The Israel Democracy Institute is due to release a report accusing the Israeli police of “bias in analyzing evidence” in relation to three Israeli-Arabs shot dead by police during the October 2000 riots (the beginning of the second Palestinian intifada, or uprising) in northern Israel. Thirteen Palestinians were shot dead and hundreds were injured.
The study investigates the circumstances which prompted then Israeli attorney general Menachem Mazuz to follow the state prosecutor’s recommendation to close the inquiries into the deaths of three men on the basis of lack of evidence.
Professor Mordechai Kremnitzer and former Haifa district attorney Lina Saba, who conducted the study, examined files containing dozens of pieces of accumulated evidence.
The Israeli daily Haaretz reported that according to the investigators, “the study shows that closing these three cases was unjustified and the Department for Investigating Policemen, and the prosecution, did not complete the investigation. The examination also showed the prosecution took a biased approach in analyzing the evidence.”
Several months ago Israeli policeman Shahar Mizrahi, who shot dead an unarmed Palestinian motorist who he claimed was a car thief, was sentenced to an original 15 months imprisonment. This was later doubled to 30 months on appeal when an Israeli court found the killing unnecessary as the officer’s life was not in danger as he had claimed.

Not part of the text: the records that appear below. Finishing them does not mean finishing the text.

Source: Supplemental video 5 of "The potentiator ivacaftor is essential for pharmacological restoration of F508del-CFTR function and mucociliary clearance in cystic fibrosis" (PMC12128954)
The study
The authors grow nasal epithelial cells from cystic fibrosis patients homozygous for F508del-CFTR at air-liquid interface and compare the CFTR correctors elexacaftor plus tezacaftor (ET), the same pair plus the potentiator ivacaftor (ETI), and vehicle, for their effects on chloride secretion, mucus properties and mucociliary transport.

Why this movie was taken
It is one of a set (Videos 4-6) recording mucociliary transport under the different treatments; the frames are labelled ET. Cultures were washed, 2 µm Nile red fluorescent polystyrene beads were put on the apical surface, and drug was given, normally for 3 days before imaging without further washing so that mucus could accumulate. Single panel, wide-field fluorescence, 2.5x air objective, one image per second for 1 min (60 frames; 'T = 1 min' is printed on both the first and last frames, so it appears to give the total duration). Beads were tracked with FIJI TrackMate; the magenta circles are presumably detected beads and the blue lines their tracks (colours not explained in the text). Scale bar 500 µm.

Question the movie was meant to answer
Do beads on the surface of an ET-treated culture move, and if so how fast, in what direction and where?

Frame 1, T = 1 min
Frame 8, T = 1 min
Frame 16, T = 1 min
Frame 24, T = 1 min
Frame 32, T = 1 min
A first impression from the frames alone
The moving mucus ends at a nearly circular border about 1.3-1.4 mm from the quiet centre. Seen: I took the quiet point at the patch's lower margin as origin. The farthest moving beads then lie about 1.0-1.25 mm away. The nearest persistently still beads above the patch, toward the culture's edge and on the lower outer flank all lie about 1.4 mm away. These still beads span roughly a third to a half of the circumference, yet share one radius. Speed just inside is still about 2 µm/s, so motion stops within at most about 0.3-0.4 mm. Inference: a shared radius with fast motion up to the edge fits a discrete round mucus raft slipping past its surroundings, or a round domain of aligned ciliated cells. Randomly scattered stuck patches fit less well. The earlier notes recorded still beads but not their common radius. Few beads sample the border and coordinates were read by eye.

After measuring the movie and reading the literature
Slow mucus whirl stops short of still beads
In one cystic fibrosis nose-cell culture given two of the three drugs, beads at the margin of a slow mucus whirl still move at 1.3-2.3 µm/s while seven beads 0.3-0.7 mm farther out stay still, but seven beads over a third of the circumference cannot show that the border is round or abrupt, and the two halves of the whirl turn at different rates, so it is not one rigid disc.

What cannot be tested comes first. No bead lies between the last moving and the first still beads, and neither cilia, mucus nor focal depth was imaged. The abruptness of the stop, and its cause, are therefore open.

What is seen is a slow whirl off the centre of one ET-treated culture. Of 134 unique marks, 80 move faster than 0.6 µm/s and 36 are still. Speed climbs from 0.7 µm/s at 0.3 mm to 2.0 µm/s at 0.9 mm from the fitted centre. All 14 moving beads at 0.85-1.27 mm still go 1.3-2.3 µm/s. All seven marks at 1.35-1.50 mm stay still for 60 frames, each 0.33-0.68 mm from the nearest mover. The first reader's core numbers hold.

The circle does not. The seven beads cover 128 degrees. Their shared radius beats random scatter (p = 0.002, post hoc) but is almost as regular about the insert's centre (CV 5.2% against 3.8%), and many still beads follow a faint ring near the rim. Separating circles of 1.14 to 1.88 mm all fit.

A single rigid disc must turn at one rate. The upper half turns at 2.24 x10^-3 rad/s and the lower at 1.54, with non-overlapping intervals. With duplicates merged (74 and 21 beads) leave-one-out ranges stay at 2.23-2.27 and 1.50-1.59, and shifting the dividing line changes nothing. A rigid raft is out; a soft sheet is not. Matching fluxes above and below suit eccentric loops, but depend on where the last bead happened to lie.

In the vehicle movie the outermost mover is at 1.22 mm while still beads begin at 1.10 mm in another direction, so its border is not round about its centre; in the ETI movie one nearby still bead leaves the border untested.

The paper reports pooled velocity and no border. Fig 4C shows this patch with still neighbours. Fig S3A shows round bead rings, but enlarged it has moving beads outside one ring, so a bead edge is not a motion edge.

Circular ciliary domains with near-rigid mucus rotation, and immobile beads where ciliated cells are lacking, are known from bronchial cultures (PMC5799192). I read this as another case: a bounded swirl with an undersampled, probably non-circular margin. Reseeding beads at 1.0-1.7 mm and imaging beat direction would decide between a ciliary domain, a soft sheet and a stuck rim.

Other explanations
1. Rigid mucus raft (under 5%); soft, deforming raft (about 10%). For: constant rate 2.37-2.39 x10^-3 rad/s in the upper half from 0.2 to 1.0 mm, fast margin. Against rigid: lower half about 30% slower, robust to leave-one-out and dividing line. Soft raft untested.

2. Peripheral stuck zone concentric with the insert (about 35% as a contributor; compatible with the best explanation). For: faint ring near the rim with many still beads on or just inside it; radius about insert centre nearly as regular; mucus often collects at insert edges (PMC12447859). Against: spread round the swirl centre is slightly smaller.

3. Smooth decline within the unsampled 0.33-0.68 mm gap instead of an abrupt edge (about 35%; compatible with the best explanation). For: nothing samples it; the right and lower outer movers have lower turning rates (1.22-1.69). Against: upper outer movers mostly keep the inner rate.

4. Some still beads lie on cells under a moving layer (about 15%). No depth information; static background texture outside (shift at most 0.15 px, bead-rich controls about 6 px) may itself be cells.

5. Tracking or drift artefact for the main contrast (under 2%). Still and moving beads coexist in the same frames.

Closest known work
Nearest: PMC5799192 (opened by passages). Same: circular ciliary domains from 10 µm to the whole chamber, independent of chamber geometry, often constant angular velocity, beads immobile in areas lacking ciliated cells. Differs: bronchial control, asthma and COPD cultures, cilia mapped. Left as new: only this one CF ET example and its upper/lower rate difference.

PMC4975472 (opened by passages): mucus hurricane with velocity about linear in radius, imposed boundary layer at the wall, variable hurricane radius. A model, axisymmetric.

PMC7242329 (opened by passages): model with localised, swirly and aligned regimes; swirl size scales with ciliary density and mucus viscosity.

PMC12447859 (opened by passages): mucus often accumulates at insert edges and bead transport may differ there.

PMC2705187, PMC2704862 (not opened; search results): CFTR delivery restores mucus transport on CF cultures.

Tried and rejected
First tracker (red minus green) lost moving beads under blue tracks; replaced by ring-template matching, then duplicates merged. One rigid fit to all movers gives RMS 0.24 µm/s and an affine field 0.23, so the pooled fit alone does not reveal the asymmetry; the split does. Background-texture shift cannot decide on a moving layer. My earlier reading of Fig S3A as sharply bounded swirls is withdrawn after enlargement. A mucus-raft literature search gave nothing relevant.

Yitzhak Aharonovitch, Israel’s internal security minister, and Dudi Cohen, the police commissioner said they would immediately seek a presidential pardon for Mizrahi. “I won’t merely support a pardon bid, I’ll lead it,” added Aharonovitch.

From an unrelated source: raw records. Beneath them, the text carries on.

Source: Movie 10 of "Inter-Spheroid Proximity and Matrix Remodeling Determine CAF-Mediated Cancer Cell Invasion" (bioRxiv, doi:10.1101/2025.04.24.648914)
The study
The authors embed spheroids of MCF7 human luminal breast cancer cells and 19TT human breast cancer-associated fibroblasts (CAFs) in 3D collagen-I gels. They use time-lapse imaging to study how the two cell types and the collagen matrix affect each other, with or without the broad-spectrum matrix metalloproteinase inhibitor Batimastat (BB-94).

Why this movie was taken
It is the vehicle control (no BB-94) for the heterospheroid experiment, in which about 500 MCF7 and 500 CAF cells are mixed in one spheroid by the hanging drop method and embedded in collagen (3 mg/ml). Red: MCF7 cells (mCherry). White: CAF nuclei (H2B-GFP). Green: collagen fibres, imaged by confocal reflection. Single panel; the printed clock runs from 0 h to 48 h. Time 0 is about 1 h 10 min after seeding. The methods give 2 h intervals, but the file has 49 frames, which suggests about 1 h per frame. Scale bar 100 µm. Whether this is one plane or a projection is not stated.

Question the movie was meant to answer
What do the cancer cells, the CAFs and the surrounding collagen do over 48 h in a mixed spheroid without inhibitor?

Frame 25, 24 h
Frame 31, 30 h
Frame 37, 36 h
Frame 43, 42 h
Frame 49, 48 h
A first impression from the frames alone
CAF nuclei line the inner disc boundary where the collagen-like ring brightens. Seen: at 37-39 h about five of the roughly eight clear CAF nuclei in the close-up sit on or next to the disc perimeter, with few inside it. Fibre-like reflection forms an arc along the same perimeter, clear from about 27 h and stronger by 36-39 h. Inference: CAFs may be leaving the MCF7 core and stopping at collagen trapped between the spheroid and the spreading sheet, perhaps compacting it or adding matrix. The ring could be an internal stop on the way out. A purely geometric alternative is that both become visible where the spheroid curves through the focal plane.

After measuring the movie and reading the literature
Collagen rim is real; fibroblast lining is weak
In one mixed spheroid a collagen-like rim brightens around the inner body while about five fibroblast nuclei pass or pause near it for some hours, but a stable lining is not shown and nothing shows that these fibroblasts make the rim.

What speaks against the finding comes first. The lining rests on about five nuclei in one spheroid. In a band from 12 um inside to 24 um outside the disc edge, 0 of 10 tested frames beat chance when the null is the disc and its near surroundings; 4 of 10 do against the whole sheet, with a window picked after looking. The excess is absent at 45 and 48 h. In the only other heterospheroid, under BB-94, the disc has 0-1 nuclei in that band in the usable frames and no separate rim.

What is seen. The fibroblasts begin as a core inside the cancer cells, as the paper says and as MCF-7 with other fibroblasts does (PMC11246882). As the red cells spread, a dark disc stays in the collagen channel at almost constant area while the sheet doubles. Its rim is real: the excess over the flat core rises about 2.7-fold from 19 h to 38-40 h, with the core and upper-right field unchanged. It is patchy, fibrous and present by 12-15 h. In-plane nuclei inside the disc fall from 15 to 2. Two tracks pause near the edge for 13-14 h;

Israeli police gave Mizrahi more than $42,500 for legal expenses in the initial criminal case, and a further $50,000 for his appeal to the high court.
Israeli rights group Yesh Din reported earlier in the year that only “six percent of investigations yielded indictments against Israeli soldiers who harmed Palestinians.”
Another Israeli human rights organization B’Tselem released a report last month “Void of Responsibility: Israel Military Policy not to investigate Killings of Palestinians by Soldiers.”
In the report B’Tselem stated that “at the beginning of the second intifada, the Judge Advocate General’s Office announced that it was defining the situation in the Occupied [Palestinian] Territories as an ‘armed conflict,’ and that investigations would be opened only in exceptional cases, in which there was a suspicion that a criminal offense had been committed.”
“This policy, which led to a significant drop in Military Police investigations of homicide cases, ignored the varying character of the army’s actions in the Occupied [Palestinian] Territories, and treated every act carried out by soldiers as a combat action, even in cases when these acts bear the clear hallmarks of a policing action.” Meanwhile, another Palestinian mosque near Bethlehem was torched and vandalized on Sunday night by Israeli settlers. A number of copies of the Quran were reported destroyed. Clashes then broke out between Palestinians and the settlers. Israeli soldiers subsequently arrived and forced the settlers to retreat, but none were arrested.
Several West Bank mosques have been subjected to settler vandalism and arson attacks since last year. Others have had anti-Arab and anti-Muslim graffiti scrawled on their walls. The Israeli authorities have not charged anyone.